# Assigned task:
Repeat exactly the lines from the one containing "How do the Retromer" through the last line of the records below, both included, and nothing else.

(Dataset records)
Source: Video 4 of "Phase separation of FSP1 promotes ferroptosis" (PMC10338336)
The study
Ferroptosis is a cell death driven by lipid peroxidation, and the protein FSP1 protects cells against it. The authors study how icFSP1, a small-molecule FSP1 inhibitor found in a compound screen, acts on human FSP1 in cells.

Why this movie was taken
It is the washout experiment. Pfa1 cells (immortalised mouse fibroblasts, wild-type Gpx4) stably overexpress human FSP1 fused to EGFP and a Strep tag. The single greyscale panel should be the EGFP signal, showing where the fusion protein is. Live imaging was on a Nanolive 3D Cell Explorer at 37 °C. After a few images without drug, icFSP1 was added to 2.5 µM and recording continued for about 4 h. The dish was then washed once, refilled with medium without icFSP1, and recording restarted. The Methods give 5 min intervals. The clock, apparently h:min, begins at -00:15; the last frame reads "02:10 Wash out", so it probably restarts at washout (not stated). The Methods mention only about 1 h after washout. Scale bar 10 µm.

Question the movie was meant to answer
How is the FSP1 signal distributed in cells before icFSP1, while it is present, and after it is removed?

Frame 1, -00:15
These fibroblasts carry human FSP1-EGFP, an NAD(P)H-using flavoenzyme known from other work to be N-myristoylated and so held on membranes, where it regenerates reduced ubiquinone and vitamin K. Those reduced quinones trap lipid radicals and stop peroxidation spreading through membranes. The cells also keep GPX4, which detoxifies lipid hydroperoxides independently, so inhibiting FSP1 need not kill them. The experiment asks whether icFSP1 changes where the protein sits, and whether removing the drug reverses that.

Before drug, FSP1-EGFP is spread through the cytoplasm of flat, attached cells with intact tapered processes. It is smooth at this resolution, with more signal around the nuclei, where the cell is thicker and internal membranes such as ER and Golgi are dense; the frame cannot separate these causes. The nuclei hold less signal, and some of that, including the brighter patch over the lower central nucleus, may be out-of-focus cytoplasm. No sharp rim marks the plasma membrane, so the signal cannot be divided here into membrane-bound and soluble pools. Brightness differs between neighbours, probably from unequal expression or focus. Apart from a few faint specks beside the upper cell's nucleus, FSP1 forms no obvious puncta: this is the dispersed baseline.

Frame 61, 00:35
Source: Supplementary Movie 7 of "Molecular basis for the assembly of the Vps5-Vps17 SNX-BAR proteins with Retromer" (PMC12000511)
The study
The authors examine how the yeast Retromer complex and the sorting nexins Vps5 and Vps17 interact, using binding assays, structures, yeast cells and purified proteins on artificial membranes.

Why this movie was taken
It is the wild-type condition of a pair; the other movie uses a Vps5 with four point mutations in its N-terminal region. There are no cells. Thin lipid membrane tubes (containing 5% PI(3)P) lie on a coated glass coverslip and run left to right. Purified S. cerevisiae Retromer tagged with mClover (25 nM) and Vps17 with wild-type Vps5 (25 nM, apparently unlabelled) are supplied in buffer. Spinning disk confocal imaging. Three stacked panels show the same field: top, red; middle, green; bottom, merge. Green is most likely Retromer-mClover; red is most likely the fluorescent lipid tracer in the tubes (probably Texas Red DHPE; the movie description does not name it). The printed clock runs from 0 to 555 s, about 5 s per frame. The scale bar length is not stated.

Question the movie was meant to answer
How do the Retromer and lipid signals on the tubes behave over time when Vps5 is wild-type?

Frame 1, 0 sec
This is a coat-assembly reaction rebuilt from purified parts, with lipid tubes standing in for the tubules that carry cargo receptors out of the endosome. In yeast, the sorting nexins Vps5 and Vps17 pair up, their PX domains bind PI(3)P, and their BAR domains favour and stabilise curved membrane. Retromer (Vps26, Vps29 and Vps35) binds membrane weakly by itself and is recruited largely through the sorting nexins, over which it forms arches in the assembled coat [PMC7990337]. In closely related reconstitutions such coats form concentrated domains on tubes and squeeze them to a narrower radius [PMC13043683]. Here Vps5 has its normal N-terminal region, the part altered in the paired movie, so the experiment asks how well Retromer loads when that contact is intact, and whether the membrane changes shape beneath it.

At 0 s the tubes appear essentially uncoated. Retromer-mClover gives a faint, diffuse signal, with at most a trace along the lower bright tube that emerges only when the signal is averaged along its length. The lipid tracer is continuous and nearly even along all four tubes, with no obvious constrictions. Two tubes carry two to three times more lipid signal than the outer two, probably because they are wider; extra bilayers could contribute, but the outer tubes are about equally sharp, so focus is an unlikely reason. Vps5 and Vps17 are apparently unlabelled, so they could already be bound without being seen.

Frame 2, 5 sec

# Output:
How do the Retromer and lipid signals on the tubes behave over time when Vps5 is wild-type?

Frame 1, 0 sec
This is a coat-assembly reaction rebuilt from purified parts, with lipid tubes standing in for the tubules that carry cargo receptors out of the endosome. In yeast, the sorting nexins Vps5 and Vps17 pair up, their PX domains bind PI(3)P, and their BAR domains favour and stabilise curved membrane. Retromer (Vps26, Vps29 and Vps35) binds membrane weakly by itself and is recruited largely through the sorting nexins, over which it forms arches in the assembled coat [PMC7990337]. In closely related reconstitutions such coats form concentrated domains on tubes and squeeze them to a narrower radius [PMC13043683]. Here Vps5 has its normal N-terminal region, the part altered in the paired movie, so the experiment asks how well Retromer loads when that contact is intact, and whether the membrane changes shape beneath it.

At 0 s the tubes appear essentially uncoated. Retromer-mClover gives a faint, diffuse signal, with at most a trace along the lower bright tube that emerges only when the signal is averaged along its length. The lipid tracer is continuous and nearly even along all four tubes, with no obvious constrictions. Two tubes carry two to three times more lipid signal than the outer two, probably because they are wider; extra bilayers could contribute, but the outer tubes are about equally sharp, so focus is an unlikely reason. Vps5 and Vps17 are apparently unlabelled, so they could already be bound without being seen.

Frame 2, 5 sec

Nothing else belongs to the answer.